Помню: однажды, вбежав в спальню матери, я вдруг увидал себя
в небольшое трюмо (в овальной раме орехового дерева, стоявшее напротив
двери) — и на минуту запнулся: на меня с удивленьем и даже некоторым
страхом глядел уже довольно высокий, стройный и худощавый мальчик в коричневой
косоворотке, в черных люстриновых шароварах, в обшарпанных, но ловких козловых
сапожках. Много раз, конечно, видал я себя в зеркале и раньше и не запоминал
этого, не обращал на это внимания. Почему же обратил теперь? Очевидно, потому,
что был удивлен и даже слегка испуган той переменой, которая с каких то
пор, — может быть, за одно лето, как это часто бывает, — произошла во
мне и которую я наконец внезапно открыл. Не знаю точно, когда, в какое время
года это случилось и сколько мне было тогда лет. Полагаю, что случилось осенью,
судя по тому, что, помнится, загар мальчика в зеркале был бледный, такой, когда
он сходит, выцветает, и что был я, должно быть, лет семи, а более точно знаю
только то, что мальчик мне понравился своей стройностью, красиво выгоревшими на
солнце волосами, живым выраженьем лица — и что произошло несколько испуганное
удивление. В силу чего? Очевидно, в силу того, что я вдруг увидал (как
посторонний) свою привлекательность, — в этом открытии было, неизвестно
почему, даже что-то грустное, — свой уже довольно высокий рост, свою
худощавость и свое живое, осмысленное выраженье: внезапно увидал, одним словом,
что я уже не ребенок, смутно почувствовал, что в жизни моей наступил какой-то
перелом и, может быть, к худшему…
И так оно и было на самом деле.
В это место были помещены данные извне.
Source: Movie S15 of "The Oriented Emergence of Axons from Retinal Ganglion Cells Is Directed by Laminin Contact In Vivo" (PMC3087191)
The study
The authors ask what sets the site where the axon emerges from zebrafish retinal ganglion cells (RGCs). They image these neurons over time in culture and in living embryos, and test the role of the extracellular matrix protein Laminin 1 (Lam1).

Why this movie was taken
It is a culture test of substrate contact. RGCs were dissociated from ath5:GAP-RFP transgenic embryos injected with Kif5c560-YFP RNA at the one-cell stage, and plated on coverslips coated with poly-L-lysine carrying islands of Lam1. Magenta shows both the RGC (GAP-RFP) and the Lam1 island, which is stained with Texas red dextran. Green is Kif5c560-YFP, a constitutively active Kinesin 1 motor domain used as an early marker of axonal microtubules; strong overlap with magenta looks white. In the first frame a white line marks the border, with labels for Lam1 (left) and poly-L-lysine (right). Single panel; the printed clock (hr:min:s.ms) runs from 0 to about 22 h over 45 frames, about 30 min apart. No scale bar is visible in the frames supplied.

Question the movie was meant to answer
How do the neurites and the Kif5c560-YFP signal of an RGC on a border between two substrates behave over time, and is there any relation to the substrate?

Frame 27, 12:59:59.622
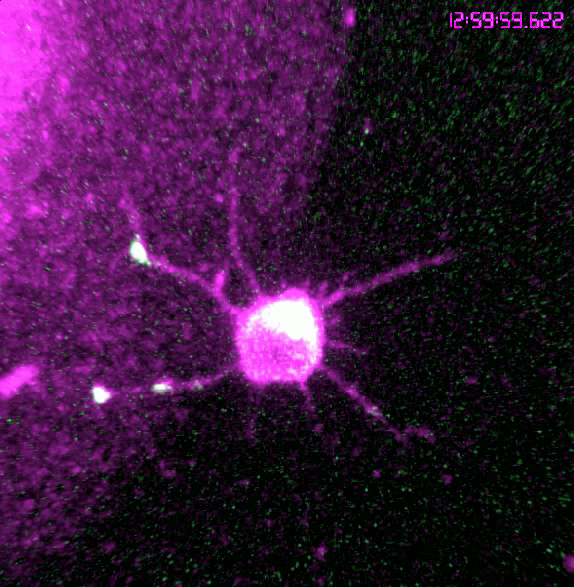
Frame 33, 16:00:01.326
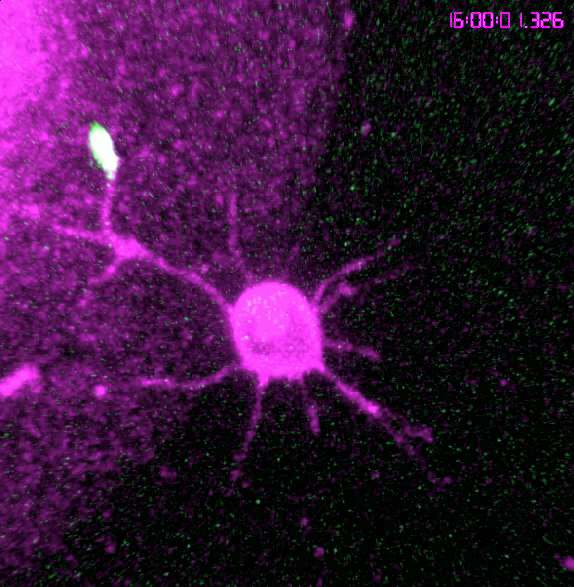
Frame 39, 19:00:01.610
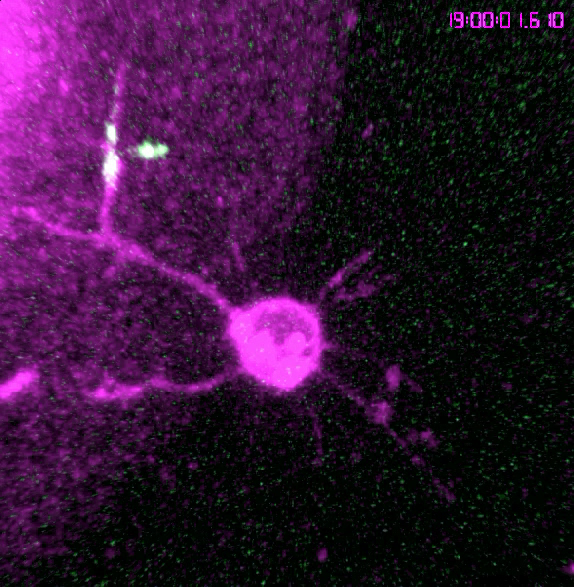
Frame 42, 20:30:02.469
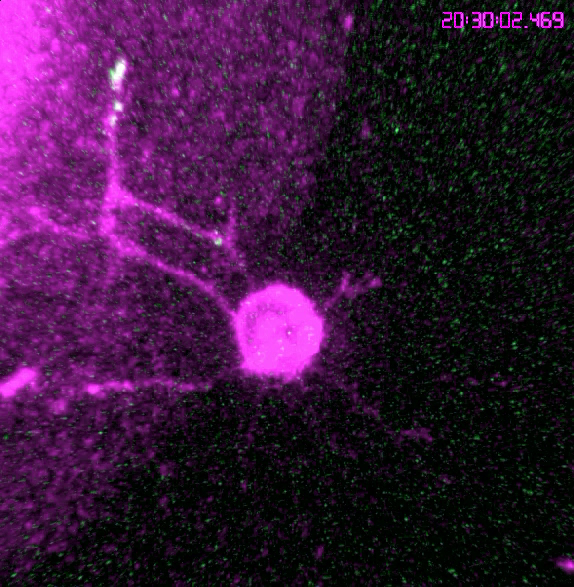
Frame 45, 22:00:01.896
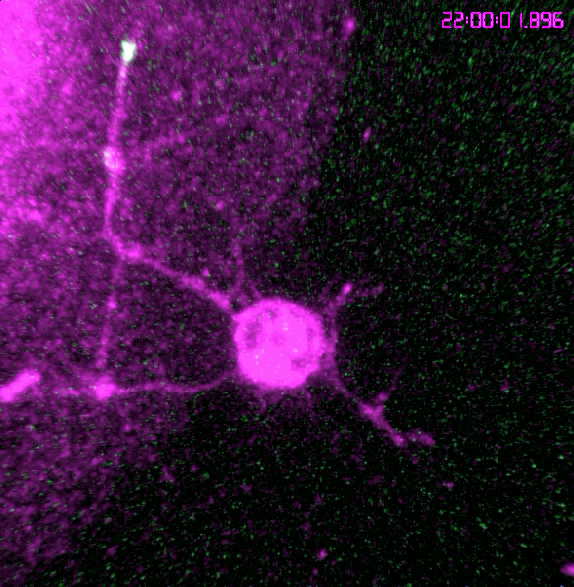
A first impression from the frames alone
The future branch point lies where motor first piled up and where the neurite tip kept stopping, hours before commitment. Seen: at 13 h this neurite carries a motor-filled swelling with a thin process turning off it. The motor then leaves, and at 13.5-14 h the empty tip ends near the same place. At 15 h motor returns to about that site, at 15.5 h it is a motor-filled branch point, and it remains the axon's bend until 22 h. The lasting axon was therefore a previously visited neurite. Inference: the first visit may have left a local memory (stable microtubules, adhesion or membrane) that biased the second capture and fixed the turn. A pre-existing adhesive spot on the Lam1 could also explain it.

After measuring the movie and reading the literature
Axon's first motor site marked beforehand, not its bend
In one cultured zebrafish retinal neuron, the place where the future axon first filled with motor protein was already the neurite tip's stopping place up to 1.5 hours earlier, and the axon later thickened just beyond it, but its lasting sharp bend lies elsewhere, so a memory left by the motor is not supported.

What cannot be tested comes first: this is one cell with one branch, sampled every 30 min, with membrane and laminin dye in the same red channel. No microtubule or adhesion label exists, so cause is untested.

The first reader thought the future branch point lay where motor first gathered and where the empty tip then stopped. Part holds. At 13:00 a motor blob sits at (139,252) with a process turning off it; motor then leaves, and the empty tip and brightest membrane stay close by until 14:30.

The rest weakens. At 15:00 motor lodges about 33 px further out. The lasting bend is there too, about half a soma diameter from the first site. Only the thickening from 15:30 lies near, 6-19 px away in 8 of 14 frames; over all frames the median offset is 18.5 px, which a random shaft site would match 24% of the time. The reader merged a proximal thickening with a distal bend.

The order of events also argues against a motor-made memory. A membrane spot is already at the site from 11:30 to 12:30, before motor. By eye it stands alone at 12:30, but shaft signal there is above neurite-free frames, so a thin shaft probably remained. A losing neurite offers a clearer parallel: a bead appears when its tip arrives at 3:00, remains distinct until about 18:00, outlasts one frame in which its shaft is undetectable, and fills with motor from 13:00. That neurite does not become the axon. Against any general rule, two bright pieces of an upper neurite vanished within one frame, so only 1 of 4 candidate spots is clear. Nor is the axon steadier at the site than elsewhere. The bead may even be a particle the tip met.

The best reading, held at about 55%, is an ordinary one: tips stick to laminin, later growth follows the same track, and motor collects at tips and nodes. Coincidence is the main rival.

Neither other movie opened repeats the branch claim. In S1 cell B the node moves and earlier pile-ups are scattered. In mmc14 motor returns to one bead after visiting another, with no branch.

The paper reports oscillation between Lam1 neurites before one wins and proposes capture and stabilisation by laminin. Fig 7C skips the 13:00 frame and marks no branch site. Published priming and wave studies concern which neurite grows or wins. Nothing here needs a new mechanism, so interest is low.

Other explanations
1. Motor-left memory (stable microtubules) fixes the branch.
For: thickening near the pile-up in 8 of 14 frames.
Against: the spot precedes motor; next motor 33 px off; bend 38 px off; the lower and upper Lam1 neurites were visited (lower at frames 27, 28, 31, 32; upper at 25-26) and lost. About 7%.

2. Coincidence on a short shaft, chosen after the fact.
For: 24% chance match; N = 1.
Against: red maxima at frames 24-30 agree within about 7 px, but were searched in a window. About 22%.

3. Pre-existing adhesive Lam1 irregularity.
For: on Lam1; unlabelled patches cannot be seen.
Against: nothing distinctive in the median of frames 5-23 (about 72nd percentile; spot response low); tips in frames 4-22 stopped elsewhere, by eye. About 13%.

4. Drift, duplicates or display: drift corrected, all frames differ; green saturates, which limits intensity but not position. Under 3%.

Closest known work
Nearest opened: PMC3087191, the source. Same cell, oscillation among Lam1 neurites, capture and stabilisation by Lam1. What is left: the measured offset between first pile-up, thickening and bend, and that the spot precedes motor.
PMC4805541 (opened, passages): actin waves drive transient kinesin transport and repeated neurite growth and retraction; no fixed substrate site in the passages read.
PMC13538037 (opened, passages): a soma-driven actin wave biases the receiving neurite towards axon fate; concerns neurite choice, not branch position.
PMC9635826 (opened, passages): microtubule network mobility controls Kinesin-1 entry; no site memory in the passages read.
PMC7815929 (abstract opening only): adhesion patches arrest retraction of cut axons.
PMC8440873 (abstract opening only): review of axon branch sites.
From memory, not tested here: paused growth cones mark later branch points, and retracting processes leave adherent membrane.

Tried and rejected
- Missing tests that cannot be run: many cells, microtubule or adhesion label, membrane separate from Lam1 dye, finer time sampling.
- Detached remnant at the winner site in frame 26: not supported by the shaft measurement.
- General rule that tips leave lasting spots: 1 of 4 clear. Most of the 25 strongest persistent spots in the field were there early and are substrate specks.
- Low lateral movement as a sign of an anchor: SD at the site (1.5-1.9 px) exceeds mid-shaft (0.7-1.1 px).
- 'Visited neurites win': visited losers exist in the main movie and S1, and mmc14 visits two bead contacts.
- Static Lam1 speck: none distinctive.
- Frame 43 bend trace discarded.

Преимущественное запоминание
только одних счастливых часов приблизительно с тех пор кончилось, — что
уже само по себе означало не малое, — и совпало это с некоторыми опять
совсем новыми и действительно нелегкими познаниями, мыслями и чувствами,
приобретенными мною на земле. Я вскоре после того узнал одного замечательного в
своем роде человека, вошедшего в мою жизнь, и начал с ним свое ученье. Я
перенес первую тяжелую болезнь. Пережил новую смерть — смерть Нади, потом
смерть бабушки…
XII
Человек в сюртучке, неожиданно появившийся однажды на нашем
дворе в ледяной и ненастный весенний день, появился у нас снова, — когда
именно, не помню, но появился. И оказался этот человек действительно несчастным
человеком, только совсем особого рода, то есть не просто несчастным, а
создавшим свое несчастье своей собственной волей и переносившим его даже как бы
с наслаждением, — оказался, словом, принадлежащим к тому ужасному разряду
русских людей, который я, разумеется, понял как следует только впоследствии, в
годы зрелости. Звали его Баскаковым, он происходил из богатой и родовитой
семьи, был умен, талантлив и, следовательно, мог жить не хуже, если не лучше,
многих. Однако не даром был он худ, сутул, горбонос, темнолик «точно чорт», как
говорили про него: характер у него был сумасшедший, он, еще будучи лицеистом, с
проклятиями бежал из дому после какой-то ссоры с отцом, затем, когда умер отец,
так взбесился на брата при разделе наследства, что в клочки порвал раздельный
акт, плюнул брату в лицо, крикнув, что он, «когда такое дело», знать не желает
никакого дележа, не берет на свою долю ни гроша, и опять и уже навсегда крепко
хлопнул дверью родного дома. С тех пор и началась его скитальческая жизнь: ни
на одном месте, ни в одном доме он не мог ужиться даже несколько месяцев. Не
ужился он и у нас сначала: вскоре после его первого появления на нашем дворе
они с отцом чуть не порезались кинжалами. Но во второй раз случилось чудо:
Баскаков через некоторое время заявил, что остается у нас навеки, — и
прожил у нас целых три года, до моего поступления в гимназию. Он даже
признался, что, относясь вообще к людям только с презреньем и ненавистью, он
горячо полюбил всех нас, особенно меня. Он стал моим воспитателем и учителем, и
через некоторое время горячо привязался и я к нему, что и было источником
многих очень сложных и сильных чувств, испытанных мною в близости с ним.